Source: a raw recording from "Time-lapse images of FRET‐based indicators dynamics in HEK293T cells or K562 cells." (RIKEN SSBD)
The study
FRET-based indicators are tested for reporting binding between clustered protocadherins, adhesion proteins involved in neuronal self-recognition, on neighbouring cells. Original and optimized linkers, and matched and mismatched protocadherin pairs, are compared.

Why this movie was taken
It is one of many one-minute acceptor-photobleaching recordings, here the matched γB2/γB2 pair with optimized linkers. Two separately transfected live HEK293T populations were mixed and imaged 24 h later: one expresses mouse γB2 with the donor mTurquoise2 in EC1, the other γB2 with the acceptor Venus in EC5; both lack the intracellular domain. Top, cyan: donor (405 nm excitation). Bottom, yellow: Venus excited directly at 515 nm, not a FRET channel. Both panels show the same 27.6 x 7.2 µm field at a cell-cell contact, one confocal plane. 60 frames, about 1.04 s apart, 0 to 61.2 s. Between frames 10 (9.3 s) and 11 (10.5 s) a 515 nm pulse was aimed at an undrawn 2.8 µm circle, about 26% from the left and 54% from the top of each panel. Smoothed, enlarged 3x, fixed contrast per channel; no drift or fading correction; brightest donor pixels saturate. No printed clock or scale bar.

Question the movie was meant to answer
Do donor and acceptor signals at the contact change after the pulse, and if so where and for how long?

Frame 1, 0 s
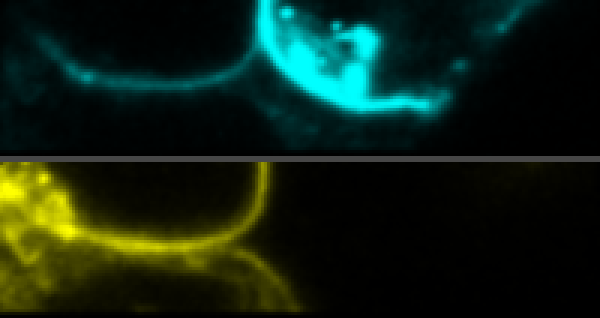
Clustered protocadherins let neurons recognise self: in other work, matching isoforms on facing membranes bind in trans through antiparallel EC1-EC4 domains. This HEK293T mixture tests such binding with γB2 on both sides. When the proteins pair, mTurquoise2 in EC1 should lie close enough to Venus in a partner's EC5 to pass energy to it, dimming the donor. Destroying Venus should then release, or dequench, the donor, while unbleached Venus-γB2 could re-enter only as far as the molecules move along the membrane.

Before the pulse, both fusion proteins line the curved junction, and the target falls on its lowest stretch. Donor-γB2 is faint there and Venus-γB2 stronger; quenching may contribute, but low donor expression or few molecules could look the same. The donor line is unlikely to be mostly Venus bleed-through, because the Venus-rich interior at the left end is almost dark in the donor channel. The neighbouring donor cell holds abundant mTurquoise2-γB2 at its edge and in internal membranes, probably secretory compartments; its saturated parts cannot report increases. A Venus-containing cell lies below. Which cell supplies each fusion along the target is unclear, and colocalisation at this resolution does not prove binding.

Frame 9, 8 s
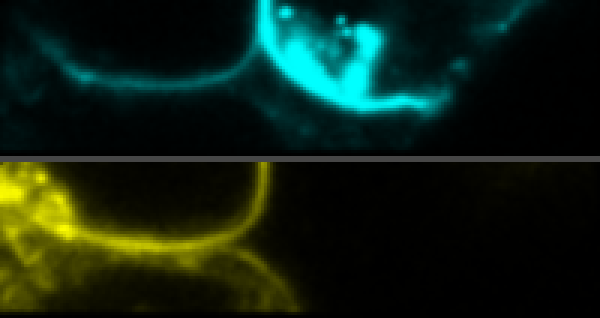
The contact is at or near steady state before the pulse: donor-γB2 and Venus-γB2 keep the same distribution along the curved junction, and the target stretch shows neither a sustained donor rise nor a local loss of Venus. This stillness does not mean the molecules are fixed, because γB2 could diffuse or exchange between bound and free states without altering the average signal. Venus looks slightly dimmer along the junction and in the left-hand interior by 8 s, probably from slow bleaching by the imaging light, so a later loss must be sharper and confined to the target to be credited to the pulse.

Inside the donor cell, the membranes carrying mTurquoise2-γB2 are still moving. A small punctum shifts beside the saturated compartment, and the short arm next to it changes shape, probably through vesicle transport or movement through the confocal plane. These rearrangements lie away from the target and say nothing about binding.

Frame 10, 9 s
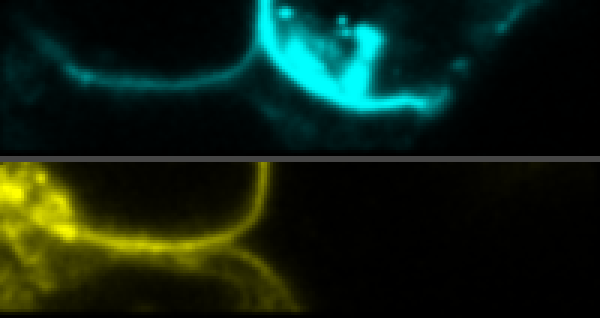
The contact does not visibly change in this last second before the pulse. Donor-γB2 still lines the target stretch faintly and Venus-γB2 more strongly, with no step in either signal beyond frame-to-frame flicker. Any trans pairing is therefore either stable or balanced by equal binding and release, and this frame serves as the baseline. A donor gain in the next frame, confined to the stretch that loses Venus, would be hard to put down to a trend already under way.

In the donor cell, mTurquoise2-γB2 membranes keep shifting slightly: the small punctum sits a little differently beside the bright arm, and faint spots in the dim region beneath the saturated edge are rearranged. Small vesicle movements or noise in so weak a signal could explain this. Because these changes lie outside the target and precede the pulse, similar ones later should not be read as a response to it.

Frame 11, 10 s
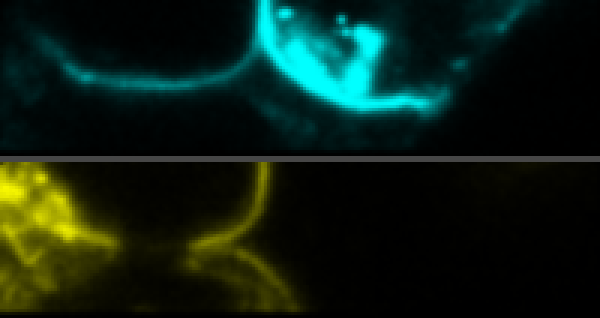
The pulse removes the energy acceptor and the donor responds at once: most Venus on γB2 in the target has lost its fluorescence, and mTurquoise2-γB2 along the same stretch brightens by about 30%, far above its earlier flicker of about 2%. The contact just beyond the gap changes by only a few percent, so this is the local dequenching expected if many donors had been passing energy to Venus. Each cell population makes only one of the two fusions, which points to closeness across the contact, though crowding of unpaired molecules could add to it.

Venus drops to about a tenth along 3.5 µm of contact, slightly more than the aimed circle, and the weaker Venus signal just beneath, in the lower cell, goes too. Donor signal hardly rises there, so bleached Venus turning into a donor-like form is unlikely to explain the gain. Direct activation of the donor by the pulse could contribute: other cyan proteins gain 10-15% under yellow-protein excitation (PMC3072413). The unbroken, brighter donor line argues against the membranes separating. The gap's edges are fairly abrupt, so little unbleached Venus-γB2 has moved in yet, while the flanks lose 10-20%, probably to stray pulse light.

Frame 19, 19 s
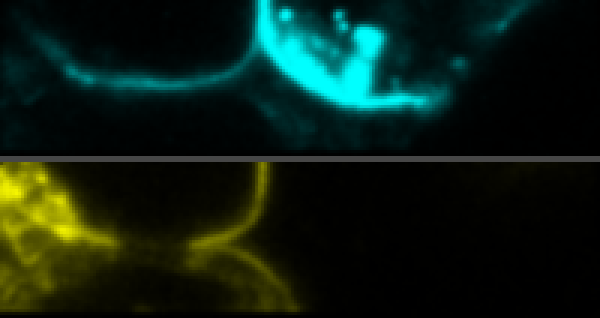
Donor-γB2 stays released from quenching while Venus-γB2 at the junction exchanges slowly. Through 19 s the donor on the bleached stretch holds about 30% above its pre-pulse level, and the Venus gap is still about 3.5 µm wide, with its edges in the same places. A lasting donor gain is what acceptor loss predicts when little fresh Venus arrives. Freely diffusing membrane proteins would probably have blurred and partly filled such a gap by now, so much of this Venus-γB2 seems to be held in place. Trans pairing could do that, and γB2 ectodomains also join in cis in solution (PMC5106212), but crowding or other restraint could too.

A faint, diffuse Venus haze has returned mostly just beneath the contact, from about a fifth to a third of its starting level, probably as mobile internal membranes of the lower cell mix.

In the donor cell, paired puncta and the bright arm keep changing shape, and a small bud-like spot appears at the saturated edge by 18-19 s, consistent with ongoing membrane traffic unrelated to the pulse.

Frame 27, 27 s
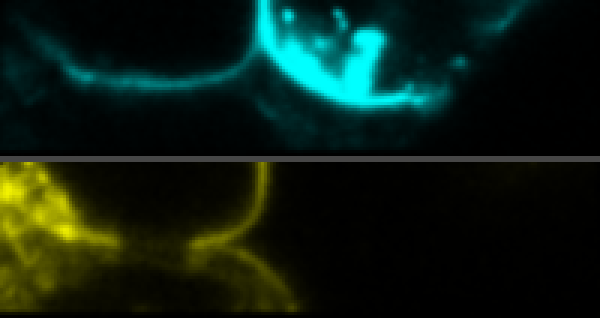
Venus-γB2 on the junction is still barely exchanging, and the donor response lasts with it: 17 s after the pulse, the gap keeps its 3.5 µm width and clear edges, and donor-γB2 across it remains about 30% brighter than before. With little acceptor returning, dequenched donor should stay bright, so this plateau supports FRET loss. The haze beneath the contact has grown little since 19 s, so a small mobile pool, probably in the lower cell, may have re-equilibrated early while most junctional γB2 stayed restrained. Trans pairing or cis assembly could hold it, but this movie cannot separate them from other barriers.

In the donor cell, the bud-like spot lifts off the saturated edge at 20 s, lies closer to it again at 21 s and is gone by 22 s, so a vesicle may have left focus or rejoined the edge. Another spot, visible a little farther along from 22 s, approaches and touches the edge by 27 s; fusion is not shown.

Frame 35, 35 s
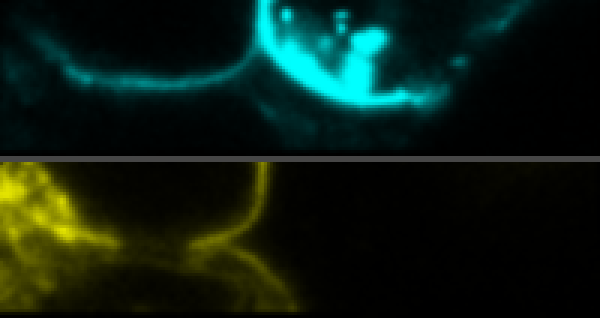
Venus-γB2 in the junction remains largely immobile: 25 s after the pulse, the gap is still about 3.5 µm wide with its ends in the same places. Beneath it, the lower cell's weaker Venus signal has crept up to about 40% of its starting level, as expected if a mobile pool there is still mixing. This contrast suggests that restraint is stronger at the contact, without showing that trans pairing causes it.

Donor-γB2 across the gap is still about 30% brighter than before the pulse. The dequenching has neither grown nor reversed clearly, consistent with acceptor that has not returned.

In the donor cell, the spot that reached the saturated edge merges into a bump by 28 s and stays there, so docking or fusion is possible but unresolved. The bright arm leans over and narrows below its head by 34-35 s. This could be membrane tubule remodelling or early fission, but the head remains attached.

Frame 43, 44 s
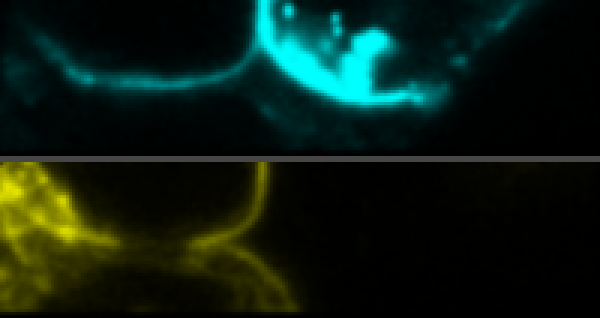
Venus-γB2 on the junction is still hardly exchanging. Now 34 s after the pulse, the gap keeps its 3.5 µm width and its ends have not crept inward, so any mobile junctional fraction is small or moves much more slowly than free membrane protein. The flanks and the left-hand interior are slightly dimmer than at 35 s, probably from continued imaging bleaching, which shrinks the contrast of the gap without any real refilling.

Donor-γB2 stays about 30% brighter across the gap than before the pulse. The gain began in the same frame as the acceptor loss and has lasted as long, so a donor that had never been quenched no longer fits well.

In the donor cell, the paired puncta tilt by 38-39 s and swing back by 44 s without separating, so they may be tethered or two lobes of one compartment. The bright arm's neck is thicker again by 44 s, making early fission less likely; reversible bending or a shift through focus fits better.

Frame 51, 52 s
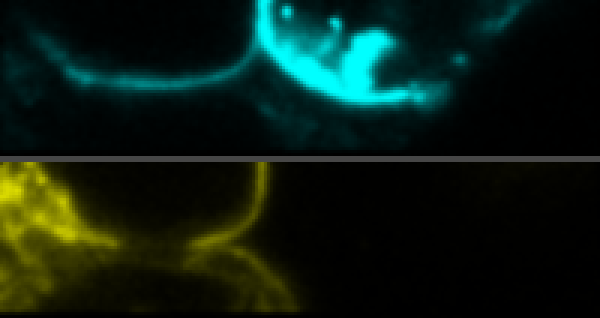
Venus-γB2 at the contact remains restrained: 42 s after the pulse, the gap's ends are where they were at 44 s, and the weak haze beneath has not developed into a junctional line. A slower mobile fraction would by now be expected to blunt the ends or narrow the gap. Most of the pool therefore seems held over this minute, whether by trans pairing, cis assembly or another barrier.

Donor-γB2 across the gap is still about a third brighter than before the pulse. A slight further rise since 44 s is near flicker and the far-side flank shows a similar one, so it is not a new response of the target. Donor release, like acceptor loss, shows no sign of reversal.

In the donor cell, a faint strand becomes clearer from about 48 s between the paired puncta and the saturated edge, and by 52 s the pair looks like one spot at its tip. This favours lobes on one compartment, perhaps a thin tubule, though rotation through the focal plane could also merge them.

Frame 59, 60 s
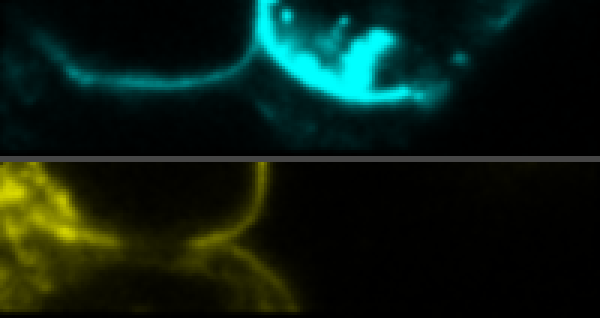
Venus-γB2 at the contact stays restrained to the end: 50 s after the pulse, the gap is still about 3.5 µm wide and its ends have hardly moved, with only weak haze between and beneath them. Both constructs lack the intracellular domain, so anchoring of γB2's own tail to the cytoskeleton is an unlikely cause. That makes extracellular trans or cis assembly more plausible; the relative γB4 without its intracellular domain forms ordered arrays between HEK293 cells (PMC11830823). Crowding remains possible.

Donor-γB2 across the gap is still about a third brighter than before the pulse. Acceptor loss and donor gain are therefore both local and both last through the recording, as trans proximity predicts. A mismatched pair would be needed to tell matched binding from chance closeness or direct activation of the donor.

In the donor cell, the spot tilts toward the bright arm and lengthens by 60 s while its faint strand blurs, consistent with a flexible tubule or movement through focus. The cell's lower edge now lies about 0.4 µm inside its starting place, a slow retraction or shift that began before the pulse.

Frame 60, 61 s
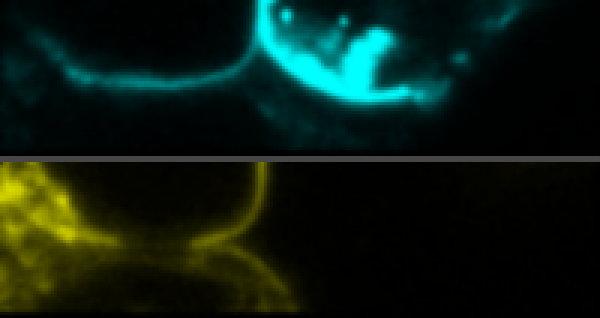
The system shows no new response in this last second. Venus-γB2 still leaves a gap of about 3.5 µm in the junction 51 s after the pulse, and donor-γB2 across it is still about a third brighter than before. Both halves of the answer therefore agree: acceptor loss and donor gain at the target are immediate, local and last to the end. This is what trans-paired γB2 would be expected to show, with an apparent transfer efficiency of roughly a quarter, although some of the gain could be direct activation of the donor by the pulse. The persistent gap adds that most junctional Venus-γB2 exchanges little over this minute, which restraint by pairing could explain but does not prove.

In the donor cell, the spot that was lengthened at 60 s is rounder again, and its link to the faint membrane below is less distinct. A flexible tubule leaving the focal plane could explain this as well as a separating vesicle, and the recording ends before either is resolved.

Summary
Clustered γB2 on facing membranes can bind in trans, as shown in other work (PMC5106212), which should bring mTurquoise2 near Venus. From 0 to 9 s, both fusions line the curved contact in a steady distribution. By the first post-pulse frame (10.5 s), Venus fluorescence falls to about a tenth along 3.5 µm of contact, and donor-γB2 on the same stretch brightens by about 30%. The donor gain lasts, reaching about a third above baseline by 61 s, while the contact beyond the gap changes by only a few percent. This is the signature of donor released from Venus across the junction. A weak Venus haze returns beneath the contact, mostly by 19 s, probably from a mobile pool in the lower cell, but the gap's ends hardly move through 61 s. Most junctional Venus-γB2 therefore exchanges little over 51 s. Trans pairing or cis assembly could restrain it, as could crowding; both constructs lack the intracellular domain, so anchoring through γB2's own tail is unlikely. Meanwhile, the donor cell keeps remodelling its mTurquoise2-γB2 membranes and its lower edge draws back about 0.4 µm, both under way before the pulse.

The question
Yes, both signals change, at the target and for the rest of the recording. Venus-γB2 fluorescence disappears in and just beneath the target between 9 and 10 s, and the junctional gap keeps its width and edges to 61 s. The flanks lose 10-20% at the pulse, probably to stray light, and then fade with the left-hand interior. mTurquoise2-γB2 in the target rises by about 30% in the same frame, against flicker of about 2%, and does not fall back. The gain covers the same stretch as the Venus loss, and donor signal just beneath the contact, where Venus is also bleached, hardly rises, so conversion of Venus to a donor-like form is not the main cause. Apparent transfer efficiency is roughly a quarter. Direct activation of the donor by the pulse could add to it, as other cyan proteins gain 10-15% this way (PMC3072413). With similar Venus loss, two recordings with the original linkers gain 17-19%, less than the 26-51% of four with optimized linkers including this one, so that effect is unlikely to explain the whole gain. The movie supports trans closeness of matched γB2; the mismatched pair is needed to show that it depends on matched binding.

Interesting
1. Venus-γB2 beneath the contact recovers from about a fifth to a third of its starting level by 19 s and to about 40% by 35 s, while the junctional gap persists. The lower cell may hold a mobile internal pool beside a restrained junctional one. Moderately sure; a fainter haze also returns above the contact, so light from other planes contributes. Bleach contact, free surface and interior separately, using trans-binding mutants and a surface-only label.

2. Venus-γB2 is stronger along the curved contact than on the lower cell's edge where it diverges from the junction. Binding could concentrate γB2 at contacts, but overlapping membranes or a different source cell would look similar. Low confidence. Normalise to a membrane dye, identify each cell with a cytosolic marker, and compare binding mutants.

3. The donor cell's bright arm bends and changes width over the minute, and a nearby spot sometimes appears tethered by a faint strand (clearest at 52 s). This suggests flexible secretory or endocytic tubules carrying γB2. Remodelling is likely; compartment identity is unknown, and focal shifts could contribute. Use fast volume imaging with Golgi and endosome markers, and depolymerise microtubules.

___

WORK TO BE COMPLETED.
Beginning with the first line of the listing above, please write out every line exactly until you reach the line that contains "Why this movie was taken", and include that one too.

YOUR RESPONSE.
Source: a raw recording from "Time-lapse images of FRET‐based indicators dynamics in HEK293T cells or K562 cells." (RIKEN SSBD)
The study
FRET-based indicators are tested for reporting binding between clustered protocadherins, adhesion proteins involved in neuronal self-recognition, on neighbouring cells. Original and optimized linkers, and matched and mismatched protocadherin pairs, are compared.

Why this movie was taken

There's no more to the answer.